───── MATERIAL FOR THIS EXERCISE ─────

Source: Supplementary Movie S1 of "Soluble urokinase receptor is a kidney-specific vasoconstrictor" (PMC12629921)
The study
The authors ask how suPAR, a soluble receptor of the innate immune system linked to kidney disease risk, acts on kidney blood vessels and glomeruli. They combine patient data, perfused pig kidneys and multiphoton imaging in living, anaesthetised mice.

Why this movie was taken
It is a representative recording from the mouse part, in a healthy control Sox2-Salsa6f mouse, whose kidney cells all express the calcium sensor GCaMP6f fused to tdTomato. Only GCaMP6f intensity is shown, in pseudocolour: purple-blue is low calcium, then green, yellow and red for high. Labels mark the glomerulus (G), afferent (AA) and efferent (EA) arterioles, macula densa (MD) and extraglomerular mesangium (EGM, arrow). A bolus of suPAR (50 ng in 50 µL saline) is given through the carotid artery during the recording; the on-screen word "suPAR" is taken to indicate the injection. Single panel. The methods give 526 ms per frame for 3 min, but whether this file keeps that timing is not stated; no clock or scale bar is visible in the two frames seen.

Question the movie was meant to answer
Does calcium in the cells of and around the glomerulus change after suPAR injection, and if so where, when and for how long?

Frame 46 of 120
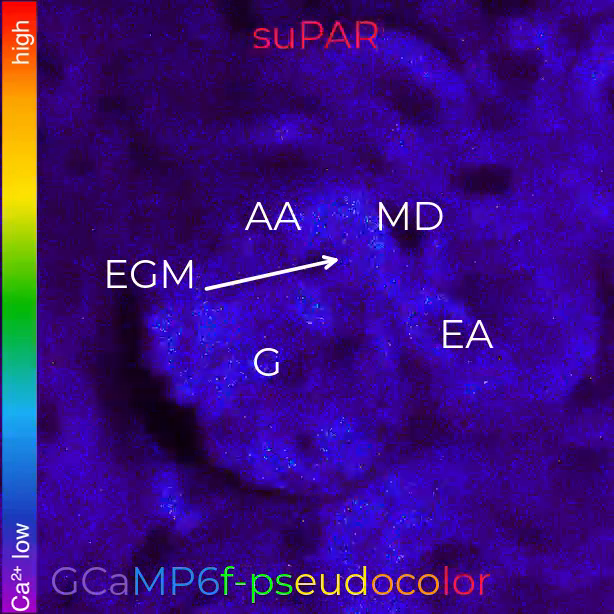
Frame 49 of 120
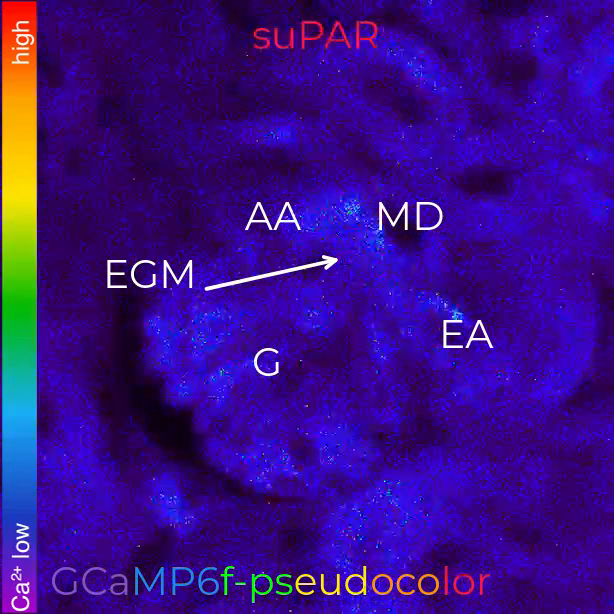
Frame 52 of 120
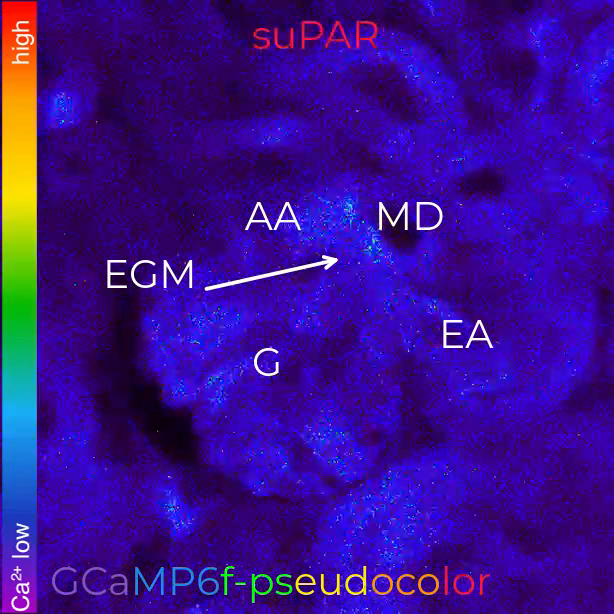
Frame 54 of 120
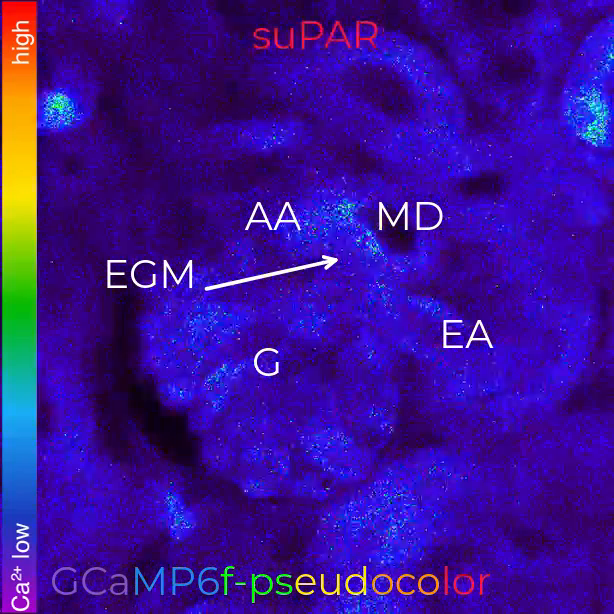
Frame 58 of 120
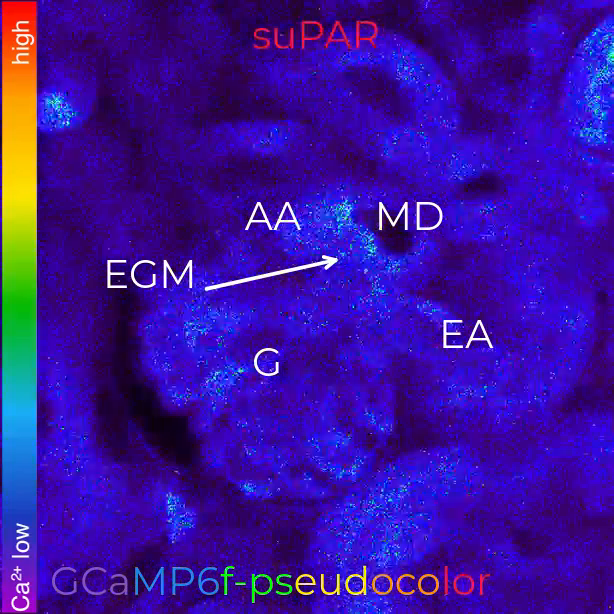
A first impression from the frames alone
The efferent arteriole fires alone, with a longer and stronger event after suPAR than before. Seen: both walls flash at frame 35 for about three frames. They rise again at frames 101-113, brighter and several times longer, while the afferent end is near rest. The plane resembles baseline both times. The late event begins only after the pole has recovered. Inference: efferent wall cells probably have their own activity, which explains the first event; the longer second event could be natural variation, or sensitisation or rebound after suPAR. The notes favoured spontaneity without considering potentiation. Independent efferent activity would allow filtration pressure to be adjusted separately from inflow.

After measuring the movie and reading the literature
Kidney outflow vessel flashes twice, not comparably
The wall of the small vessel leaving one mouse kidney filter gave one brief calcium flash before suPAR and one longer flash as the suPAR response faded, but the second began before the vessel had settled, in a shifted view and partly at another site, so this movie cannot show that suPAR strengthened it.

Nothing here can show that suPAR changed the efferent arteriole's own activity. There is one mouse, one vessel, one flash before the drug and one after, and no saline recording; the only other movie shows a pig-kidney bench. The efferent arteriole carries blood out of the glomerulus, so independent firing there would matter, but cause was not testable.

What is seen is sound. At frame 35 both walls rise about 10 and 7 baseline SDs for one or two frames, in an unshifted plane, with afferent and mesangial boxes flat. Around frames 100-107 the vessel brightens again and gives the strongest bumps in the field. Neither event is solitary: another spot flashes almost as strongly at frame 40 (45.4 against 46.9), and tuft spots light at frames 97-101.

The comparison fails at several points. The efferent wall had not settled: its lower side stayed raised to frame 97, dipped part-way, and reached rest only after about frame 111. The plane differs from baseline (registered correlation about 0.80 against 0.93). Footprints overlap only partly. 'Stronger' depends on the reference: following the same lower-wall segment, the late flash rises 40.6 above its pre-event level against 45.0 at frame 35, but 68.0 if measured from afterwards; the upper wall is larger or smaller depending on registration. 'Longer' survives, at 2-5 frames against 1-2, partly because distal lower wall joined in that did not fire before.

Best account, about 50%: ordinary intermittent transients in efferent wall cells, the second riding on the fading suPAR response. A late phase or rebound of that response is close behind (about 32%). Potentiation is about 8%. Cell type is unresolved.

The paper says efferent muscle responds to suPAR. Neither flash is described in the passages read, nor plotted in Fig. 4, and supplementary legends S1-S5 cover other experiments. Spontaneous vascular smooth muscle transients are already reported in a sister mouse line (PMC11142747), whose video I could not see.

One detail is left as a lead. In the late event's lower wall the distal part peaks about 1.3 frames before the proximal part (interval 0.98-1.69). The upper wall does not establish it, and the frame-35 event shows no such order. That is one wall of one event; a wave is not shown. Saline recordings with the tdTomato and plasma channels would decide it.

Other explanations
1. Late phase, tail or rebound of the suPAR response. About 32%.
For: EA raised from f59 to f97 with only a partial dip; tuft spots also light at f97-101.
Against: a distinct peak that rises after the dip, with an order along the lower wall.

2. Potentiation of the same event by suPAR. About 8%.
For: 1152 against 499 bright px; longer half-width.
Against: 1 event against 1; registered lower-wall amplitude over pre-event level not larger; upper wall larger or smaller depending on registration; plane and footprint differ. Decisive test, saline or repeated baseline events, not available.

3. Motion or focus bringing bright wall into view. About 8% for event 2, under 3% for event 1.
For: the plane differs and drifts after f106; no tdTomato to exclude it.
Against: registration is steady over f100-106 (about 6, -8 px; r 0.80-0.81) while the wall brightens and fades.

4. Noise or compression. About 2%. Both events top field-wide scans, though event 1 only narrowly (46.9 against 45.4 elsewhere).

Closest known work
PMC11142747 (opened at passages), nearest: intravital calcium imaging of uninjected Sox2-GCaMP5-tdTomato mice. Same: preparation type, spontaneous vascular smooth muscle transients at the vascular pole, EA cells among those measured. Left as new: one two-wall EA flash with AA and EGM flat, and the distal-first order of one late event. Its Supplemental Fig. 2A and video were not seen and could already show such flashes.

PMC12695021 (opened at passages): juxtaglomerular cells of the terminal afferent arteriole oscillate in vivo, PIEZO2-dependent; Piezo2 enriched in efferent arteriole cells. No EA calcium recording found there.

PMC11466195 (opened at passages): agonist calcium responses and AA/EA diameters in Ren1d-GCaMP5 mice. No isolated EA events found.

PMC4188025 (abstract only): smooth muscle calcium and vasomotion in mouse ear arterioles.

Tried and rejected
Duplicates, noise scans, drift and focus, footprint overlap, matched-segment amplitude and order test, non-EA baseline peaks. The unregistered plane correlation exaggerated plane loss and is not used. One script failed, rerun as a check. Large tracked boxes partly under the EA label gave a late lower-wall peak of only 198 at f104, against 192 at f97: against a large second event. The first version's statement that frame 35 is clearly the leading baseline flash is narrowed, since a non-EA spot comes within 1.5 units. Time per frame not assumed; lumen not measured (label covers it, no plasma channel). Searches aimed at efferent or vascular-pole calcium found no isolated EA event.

─────

▶ [AIM OF THE TASK] For every entry above, please output the text exactly and leave any picture behind.

▶ [SOLUTION TO THIS TASK]
Source: Supplementary Movie S1 of "Soluble urokinase receptor is a kidney-specific vasoconstrictor" (PMC12629921)
The study
The authors ask how suPAR, a soluble receptor of the innate immune system linked to kidney disease risk, acts on kidney blood vessels and glomeruli. They combine patient data, perfused pig kidneys and multiphoton imaging in living, anaesthetised mice.

Why this movie was taken
It is a representative recording from the mouse part, in a healthy control Sox2-Salsa6f mouse, whose kidney cells all express the calcium sensor GCaMP6f fused to tdTomato. Only GCaMP6f intensity is shown, in pseudocolour: purple-blue is low calcium, then green, yellow and red for high. Labels mark the glomerulus (G), afferent (AA) and efferent (EA) arterioles, macula densa (MD) and extraglomerular mesangium (EGM, arrow). A bolus of suPAR (50 ng in 50 µL saline) is given through the carotid artery during the recording; the on-screen word "suPAR" is taken to indicate the injection. Single panel. The methods give 526 ms per frame for 3 min, but whether this file keeps that timing is not stated; no clock or scale bar is visible in the two frames seen.

Question the movie was meant to answer
Does calcium in the cells of and around the glomerulus change after suPAR injection, and if so where, when and for how long?

Frame 46 of 120
Frame 49 of 120
Frame 52 of 120
Frame 54 of 120
Frame 58 of 120
A first impression from the frames alone
The efferent arteriole fires alone, with a longer and stronger event after suPAR than before. Seen: both walls flash at frame 35 for about three frames. They rise again at frames 101-113, brighter and several times longer, while the afferent end is near rest. The plane resembles baseline both times. The late event begins only after the pole has recovered. Inference: efferent wall cells probably have their own activity, which explains the first event; the longer second event could be natural variation, or sensitisation or rebound after suPAR. The notes favoured spontaneity without considering potentiation. Independent efferent activity would allow filtration pressure to be adjusted separately from inflow.

After measuring the movie and reading the literature
Kidney outflow vessel flashes twice, not comparably
The wall of the small vessel leaving one mouse kidney filter gave one brief calcium flash before suPAR and one longer flash as the suPAR response faded, but the second began before the vessel had settled, in a shifted view and partly at another site, so this movie cannot show that suPAR strengthened it.

Nothing here can show that suPAR changed the efferent arteriole's own activity. There is one mouse, one vessel, one flash before the drug and one after, and no saline recording; the only other movie shows a pig-kidney bench. The efferent arteriole carries blood out of the glomerulus, so independent firing there would matter, but cause was not testable.

What is seen is sound. At frame 35 both walls rise about 10 and 7 baseline SDs for one or two frames, in an unshifted plane, with afferent and mesangial boxes flat. Around frames 100-107 the vessel brightens again and gives the strongest bumps in the field. Neither event is solitary: another spot flashes almost as strongly at frame 40 (45.4 against 46.9), and tuft spots light at frames 97-101.

The comparison fails at several points. The efferent wall had not settled: its lower side stayed raised to frame 97, dipped part-way, and reached rest only after about frame 111. The plane differs from baseline (registered correlation about 0.80 against 0.93). Footprints overlap only partly. 'Stronger' depends on the reference: following the same lower-wall segment, the late flash rises 40.6 above its pre-event level against 45.0 at frame 35, but 68.0 if measured from afterwards; the upper wall is larger or smaller depending on registration. 'Longer' survives, at 2-5 frames against 1-2, partly because distal lower wall joined in that did not fire before.

Best account, about 50%: ordinary intermittent transients in efferent wall cells, the second riding on the fading suPAR response. A late phase or rebound of that response is close behind (about 32%). Potentiation is about 8%. Cell type is unresolved.

The paper says efferent muscle responds to suPAR. Neither flash is described in the passages read, nor plotted in Fig. 4, and supplementary legends S1-S5 cover other experiments. Spontaneous vascular smooth muscle transients are already reported in a sister mouse line (PMC11142747), whose video I could not see.

One detail is left as a lead. In the late event's lower wall the distal part peaks about 1.3 frames before the proximal part (interval 0.98-1.69). The upper wall does not establish it, and the frame-35 event shows no such order. That is one wall of one event; a wave is not shown. Saline recordings with the tdTomato and plasma channels would decide it.

Other explanations
1. Late phase, tail or rebound of the suPAR response. About 32%.
For: EA raised from f59 to f97 with only a partial dip; tuft spots also light at f97-101.
Against: a distinct peak that rises after the dip, with an order along the lower wall.

2. Potentiation of the same event by suPAR. About 8%.
For: 1152 against 499 bright px; longer half-width.
Against: 1 event against 1; registered lower-wall amplitude over pre-event level not larger; upper wall larger or smaller depending on registration; plane and footprint differ. Decisive test, saline or repeated baseline events, not available.

3. Motion or focus bringing bright wall into view. About 8% for event 2, under 3% for event 1.
For: the plane differs and drifts after f106; no tdTomato to exclude it.
Against: registration is steady over f100-106 (about 6, -8 px; r 0.80-0.81) while the wall brightens and fades.

4. Noise or compression. About 2%. Both events top field-wide scans, though event 1 only narrowly (46.9 against 45.4 elsewhere).

Closest known work
PMC11142747 (opened at passages), nearest: intravital calcium imaging of uninjected Sox2-GCaMP5-tdTomato mice. Same: preparation type, spontaneous vascular smooth muscle transients at the vascular pole, EA cells among those measured. Left as new: one two-wall EA flash with AA and EGM flat, and the distal-first order of one late event. Its Supplemental Fig. 2A and video were not seen and could already show such flashes.

PMC12695021 (opened at passages): juxtaglomerular cells of the terminal afferent arteriole oscillate in vivo, PIEZO2-dependent; Piezo2 enriched in efferent arteriole cells. No EA calcium recording found there.

PMC11466195 (opened at passages): agonist calcium responses and AA/EA diameters in Ren1d-GCaMP5 mice. No isolated EA events found.

PMC4188025 (abstract only): smooth muscle calcium and vasomotion in mouse ear arterioles.

Tried and rejected
Duplicates, noise scans, drift and focus, footprint overlap, matched-segment amplitude and order test, non-EA baseline peaks. The unregistered plane correlation exaggerated plane loss and is not used. One script failed, rerun as a check. Large tracked boxes partly under the EA label gave a late lower-wall peak of only 198 at f104, against 192 at f97: against a large second event. The first version's statement that frame 35 is clearly the leading baseline flash is narrowed, since a non-EA spot comes within 1.5 units. Time per frame not assumed; lumen not measured (label covers it, no plasma channel). Searches aimed at efferent or vascular-pole calcium found no isolated EA event.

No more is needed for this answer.